I really do not believe that Morale should work anything like the way they set it up. The biggest factor that affects the unity factor -- which is how Stardock is describing Morale = "patriotism" -- is communication. Which for a high-tech civilization is at least as fast as the fastest ships in the empire's Navy. With a good possibility of eventually creating an instantaneous comm network that connects the planets farthest from each other.
Think of it this way: Take the British empire or the United States as it sprawled across North America. Despite communications that could take weeks to get a message from coast to coast, or from India to the Home Office in London. Despite that comm lag, citizens at the extreme ends nonetheless came to think of themselves as being citizens of the Empire. Proud to be British whether in London, South Africa, India, Hong Kong, et al. Or citizens in Portland, ME or Portland, OR, or Anchorage, AK or even in Puerto Rico ALL thought of themselves as "Americans" first and foremost. Where's the Morale hit in that where the individual citizens are obviously tiny little outposts of Empire, scattered across vast distances?

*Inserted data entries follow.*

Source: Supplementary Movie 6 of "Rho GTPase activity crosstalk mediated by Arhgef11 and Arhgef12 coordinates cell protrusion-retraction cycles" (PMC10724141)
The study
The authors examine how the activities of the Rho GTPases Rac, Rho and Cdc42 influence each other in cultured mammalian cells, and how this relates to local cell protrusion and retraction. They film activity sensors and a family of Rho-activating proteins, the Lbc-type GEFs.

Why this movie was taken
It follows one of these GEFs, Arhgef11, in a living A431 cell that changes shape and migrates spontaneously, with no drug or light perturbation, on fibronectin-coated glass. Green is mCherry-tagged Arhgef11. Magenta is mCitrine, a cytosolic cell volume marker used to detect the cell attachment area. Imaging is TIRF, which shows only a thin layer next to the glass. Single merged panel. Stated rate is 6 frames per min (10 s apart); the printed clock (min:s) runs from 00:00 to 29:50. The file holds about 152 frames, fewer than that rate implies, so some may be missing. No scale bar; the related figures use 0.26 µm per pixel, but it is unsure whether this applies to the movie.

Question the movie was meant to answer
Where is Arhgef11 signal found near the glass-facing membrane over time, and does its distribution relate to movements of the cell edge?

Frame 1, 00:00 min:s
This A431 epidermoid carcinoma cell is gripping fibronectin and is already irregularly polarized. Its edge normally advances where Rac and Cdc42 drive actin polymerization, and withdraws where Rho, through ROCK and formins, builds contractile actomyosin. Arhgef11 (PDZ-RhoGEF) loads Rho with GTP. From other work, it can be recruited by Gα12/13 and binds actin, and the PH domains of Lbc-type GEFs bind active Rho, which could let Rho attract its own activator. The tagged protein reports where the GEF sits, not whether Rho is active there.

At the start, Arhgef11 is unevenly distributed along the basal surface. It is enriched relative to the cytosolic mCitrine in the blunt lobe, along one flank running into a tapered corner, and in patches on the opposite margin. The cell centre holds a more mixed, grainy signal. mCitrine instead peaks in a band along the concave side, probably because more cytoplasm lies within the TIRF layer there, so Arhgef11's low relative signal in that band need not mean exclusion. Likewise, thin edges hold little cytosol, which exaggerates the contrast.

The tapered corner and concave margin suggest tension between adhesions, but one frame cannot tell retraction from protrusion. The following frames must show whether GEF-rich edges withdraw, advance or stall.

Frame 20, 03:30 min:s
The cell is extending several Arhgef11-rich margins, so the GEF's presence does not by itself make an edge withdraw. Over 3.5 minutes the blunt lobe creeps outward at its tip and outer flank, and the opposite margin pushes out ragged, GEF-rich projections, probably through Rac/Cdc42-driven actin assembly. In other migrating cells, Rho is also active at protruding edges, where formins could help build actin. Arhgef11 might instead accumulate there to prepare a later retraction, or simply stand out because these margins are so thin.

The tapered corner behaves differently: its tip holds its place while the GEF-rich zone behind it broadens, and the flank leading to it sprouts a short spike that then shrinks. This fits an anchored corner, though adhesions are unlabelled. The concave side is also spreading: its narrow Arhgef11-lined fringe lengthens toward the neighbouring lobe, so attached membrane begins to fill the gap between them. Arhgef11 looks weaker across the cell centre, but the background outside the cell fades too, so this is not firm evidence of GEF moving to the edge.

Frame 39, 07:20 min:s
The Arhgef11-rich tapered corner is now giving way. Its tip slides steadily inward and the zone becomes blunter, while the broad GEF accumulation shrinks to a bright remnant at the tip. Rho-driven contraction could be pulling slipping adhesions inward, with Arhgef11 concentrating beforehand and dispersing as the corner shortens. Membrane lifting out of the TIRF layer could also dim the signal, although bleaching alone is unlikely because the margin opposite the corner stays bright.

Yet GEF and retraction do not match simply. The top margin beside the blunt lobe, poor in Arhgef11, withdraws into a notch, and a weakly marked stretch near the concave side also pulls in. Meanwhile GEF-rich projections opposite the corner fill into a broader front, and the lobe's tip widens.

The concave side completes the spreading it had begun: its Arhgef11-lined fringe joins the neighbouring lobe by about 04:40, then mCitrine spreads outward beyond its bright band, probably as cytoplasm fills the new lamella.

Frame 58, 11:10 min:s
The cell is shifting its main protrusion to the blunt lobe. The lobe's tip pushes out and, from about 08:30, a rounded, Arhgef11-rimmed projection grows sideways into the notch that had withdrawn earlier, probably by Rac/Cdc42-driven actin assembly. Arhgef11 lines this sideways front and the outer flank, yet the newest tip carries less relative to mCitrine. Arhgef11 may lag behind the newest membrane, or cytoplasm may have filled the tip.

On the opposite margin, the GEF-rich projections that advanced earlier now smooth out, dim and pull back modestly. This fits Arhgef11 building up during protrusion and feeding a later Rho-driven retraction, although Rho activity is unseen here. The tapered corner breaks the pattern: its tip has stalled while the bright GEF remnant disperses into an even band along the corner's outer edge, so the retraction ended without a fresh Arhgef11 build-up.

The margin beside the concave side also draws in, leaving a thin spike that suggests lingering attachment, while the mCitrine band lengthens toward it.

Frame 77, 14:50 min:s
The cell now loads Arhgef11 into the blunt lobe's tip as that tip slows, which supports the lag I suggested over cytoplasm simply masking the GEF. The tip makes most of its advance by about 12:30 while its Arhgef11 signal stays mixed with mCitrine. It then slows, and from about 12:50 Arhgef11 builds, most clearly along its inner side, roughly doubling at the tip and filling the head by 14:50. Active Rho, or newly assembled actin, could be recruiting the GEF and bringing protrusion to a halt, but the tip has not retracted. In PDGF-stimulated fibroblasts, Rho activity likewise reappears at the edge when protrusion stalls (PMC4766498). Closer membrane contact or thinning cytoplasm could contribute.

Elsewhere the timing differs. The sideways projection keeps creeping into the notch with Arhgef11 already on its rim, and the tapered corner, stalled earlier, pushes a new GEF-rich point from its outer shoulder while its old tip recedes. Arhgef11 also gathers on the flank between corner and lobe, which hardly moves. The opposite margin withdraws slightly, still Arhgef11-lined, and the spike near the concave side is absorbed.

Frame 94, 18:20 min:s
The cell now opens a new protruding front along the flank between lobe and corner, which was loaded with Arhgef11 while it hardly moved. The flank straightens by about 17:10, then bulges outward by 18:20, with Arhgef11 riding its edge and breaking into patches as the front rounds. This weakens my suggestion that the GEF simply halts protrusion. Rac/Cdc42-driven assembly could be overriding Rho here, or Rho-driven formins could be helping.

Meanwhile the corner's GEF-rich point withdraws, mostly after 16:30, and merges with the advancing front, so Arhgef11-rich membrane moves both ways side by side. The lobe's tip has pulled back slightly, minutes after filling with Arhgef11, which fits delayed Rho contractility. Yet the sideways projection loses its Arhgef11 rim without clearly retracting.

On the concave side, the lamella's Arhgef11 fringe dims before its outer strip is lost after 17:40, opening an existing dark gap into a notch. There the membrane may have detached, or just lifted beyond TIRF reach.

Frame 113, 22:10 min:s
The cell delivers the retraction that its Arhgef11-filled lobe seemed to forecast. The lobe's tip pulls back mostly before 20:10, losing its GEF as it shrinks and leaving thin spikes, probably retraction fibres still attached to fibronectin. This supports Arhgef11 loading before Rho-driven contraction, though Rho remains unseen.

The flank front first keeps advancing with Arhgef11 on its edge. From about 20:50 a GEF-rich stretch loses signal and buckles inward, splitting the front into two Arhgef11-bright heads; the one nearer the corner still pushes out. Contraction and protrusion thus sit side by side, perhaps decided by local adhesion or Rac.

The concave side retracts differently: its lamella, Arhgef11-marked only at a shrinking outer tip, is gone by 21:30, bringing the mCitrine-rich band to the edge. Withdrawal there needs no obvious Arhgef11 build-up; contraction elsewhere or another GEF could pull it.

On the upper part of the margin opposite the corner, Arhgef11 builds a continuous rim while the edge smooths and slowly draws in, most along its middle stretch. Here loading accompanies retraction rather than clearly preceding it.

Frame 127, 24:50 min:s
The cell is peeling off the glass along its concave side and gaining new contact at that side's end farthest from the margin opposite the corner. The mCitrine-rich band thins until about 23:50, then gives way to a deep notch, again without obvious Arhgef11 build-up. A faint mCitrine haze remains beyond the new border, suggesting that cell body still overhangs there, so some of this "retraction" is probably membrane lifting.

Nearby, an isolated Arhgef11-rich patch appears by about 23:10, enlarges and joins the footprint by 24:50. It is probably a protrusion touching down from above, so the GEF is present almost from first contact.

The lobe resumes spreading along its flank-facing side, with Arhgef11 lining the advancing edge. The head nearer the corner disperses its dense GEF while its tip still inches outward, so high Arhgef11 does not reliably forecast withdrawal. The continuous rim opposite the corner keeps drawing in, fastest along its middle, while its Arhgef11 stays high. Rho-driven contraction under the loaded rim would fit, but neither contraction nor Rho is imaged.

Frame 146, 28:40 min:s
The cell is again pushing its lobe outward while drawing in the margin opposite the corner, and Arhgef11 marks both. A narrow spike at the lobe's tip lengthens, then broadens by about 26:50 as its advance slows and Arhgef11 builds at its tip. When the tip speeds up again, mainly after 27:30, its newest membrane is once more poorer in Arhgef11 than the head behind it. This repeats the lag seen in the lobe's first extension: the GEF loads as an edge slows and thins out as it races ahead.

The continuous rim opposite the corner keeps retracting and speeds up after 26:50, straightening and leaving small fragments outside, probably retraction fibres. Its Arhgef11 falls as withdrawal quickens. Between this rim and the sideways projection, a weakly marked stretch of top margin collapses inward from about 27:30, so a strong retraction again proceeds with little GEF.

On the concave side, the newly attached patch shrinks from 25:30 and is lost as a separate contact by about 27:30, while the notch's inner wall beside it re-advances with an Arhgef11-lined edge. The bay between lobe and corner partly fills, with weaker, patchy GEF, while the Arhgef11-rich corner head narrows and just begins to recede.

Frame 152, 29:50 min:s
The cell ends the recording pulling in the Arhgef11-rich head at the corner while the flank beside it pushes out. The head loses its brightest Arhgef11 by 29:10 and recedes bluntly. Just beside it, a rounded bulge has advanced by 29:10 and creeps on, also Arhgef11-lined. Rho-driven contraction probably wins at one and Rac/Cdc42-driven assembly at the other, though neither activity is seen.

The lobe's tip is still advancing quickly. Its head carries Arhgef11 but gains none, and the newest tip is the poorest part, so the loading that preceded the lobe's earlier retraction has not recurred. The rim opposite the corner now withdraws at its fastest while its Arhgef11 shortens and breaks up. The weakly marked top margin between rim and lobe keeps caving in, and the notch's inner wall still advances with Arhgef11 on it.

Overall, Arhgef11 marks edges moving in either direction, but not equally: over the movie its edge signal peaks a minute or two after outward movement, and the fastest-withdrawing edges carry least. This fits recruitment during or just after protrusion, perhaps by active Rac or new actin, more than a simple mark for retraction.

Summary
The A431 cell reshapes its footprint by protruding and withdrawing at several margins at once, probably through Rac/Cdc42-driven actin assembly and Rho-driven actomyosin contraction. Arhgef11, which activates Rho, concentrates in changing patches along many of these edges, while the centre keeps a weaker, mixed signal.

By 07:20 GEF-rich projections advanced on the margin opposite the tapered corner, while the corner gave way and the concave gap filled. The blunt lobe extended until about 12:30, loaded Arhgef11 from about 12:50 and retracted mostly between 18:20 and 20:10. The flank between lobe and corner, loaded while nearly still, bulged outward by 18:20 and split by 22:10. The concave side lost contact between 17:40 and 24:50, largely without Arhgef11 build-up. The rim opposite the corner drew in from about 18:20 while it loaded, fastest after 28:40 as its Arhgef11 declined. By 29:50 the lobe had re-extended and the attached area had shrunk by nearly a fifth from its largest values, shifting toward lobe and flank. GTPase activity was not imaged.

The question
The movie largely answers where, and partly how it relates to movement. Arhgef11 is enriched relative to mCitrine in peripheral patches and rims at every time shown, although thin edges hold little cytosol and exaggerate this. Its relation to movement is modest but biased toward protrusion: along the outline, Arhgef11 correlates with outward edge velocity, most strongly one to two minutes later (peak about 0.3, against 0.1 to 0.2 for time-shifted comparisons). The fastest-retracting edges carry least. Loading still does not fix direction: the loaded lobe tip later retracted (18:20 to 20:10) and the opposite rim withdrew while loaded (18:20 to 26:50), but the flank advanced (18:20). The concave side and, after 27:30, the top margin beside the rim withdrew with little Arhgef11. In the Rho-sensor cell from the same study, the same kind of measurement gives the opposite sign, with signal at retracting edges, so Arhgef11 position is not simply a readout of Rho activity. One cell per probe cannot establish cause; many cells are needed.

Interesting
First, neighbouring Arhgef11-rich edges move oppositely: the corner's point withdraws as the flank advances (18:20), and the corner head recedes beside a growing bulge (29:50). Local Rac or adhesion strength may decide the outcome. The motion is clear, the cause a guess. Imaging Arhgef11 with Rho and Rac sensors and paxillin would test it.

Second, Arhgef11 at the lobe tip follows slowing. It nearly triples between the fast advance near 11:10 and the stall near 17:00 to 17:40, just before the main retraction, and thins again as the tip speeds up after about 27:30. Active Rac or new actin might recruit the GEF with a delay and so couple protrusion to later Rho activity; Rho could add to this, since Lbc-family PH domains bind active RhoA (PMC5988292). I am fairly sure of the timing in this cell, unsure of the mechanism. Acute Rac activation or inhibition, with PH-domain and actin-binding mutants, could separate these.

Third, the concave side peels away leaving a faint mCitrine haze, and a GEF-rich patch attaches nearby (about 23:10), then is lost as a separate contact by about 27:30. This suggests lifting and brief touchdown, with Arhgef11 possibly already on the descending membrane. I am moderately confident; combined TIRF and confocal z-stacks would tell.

The real Morale adjustments generally came from 1) events that were so significant as to be of interest across the entire empire. ("Remember the Alamo!", "Remember the Maine!", "Remember the Lusitania!", "Remember Pearl Harbor!", etc.) And 2) unpopular governmental policies that affect specific citizens. ("No taxation without representation!") In the case of GC3, such events would be pursuing an unpopular war, winning or losing significant battles, bread-and-circuses, advances in propaganda/brainwashing, etc.
Given instantaneous or near-instantaneous communications, I see no reason why an honest-to-goodness star empire couldn't span 10,000 colonies. But using GC3's Morale formulas, getting past 200 would be effectively impossible without the whole system falling to pieces.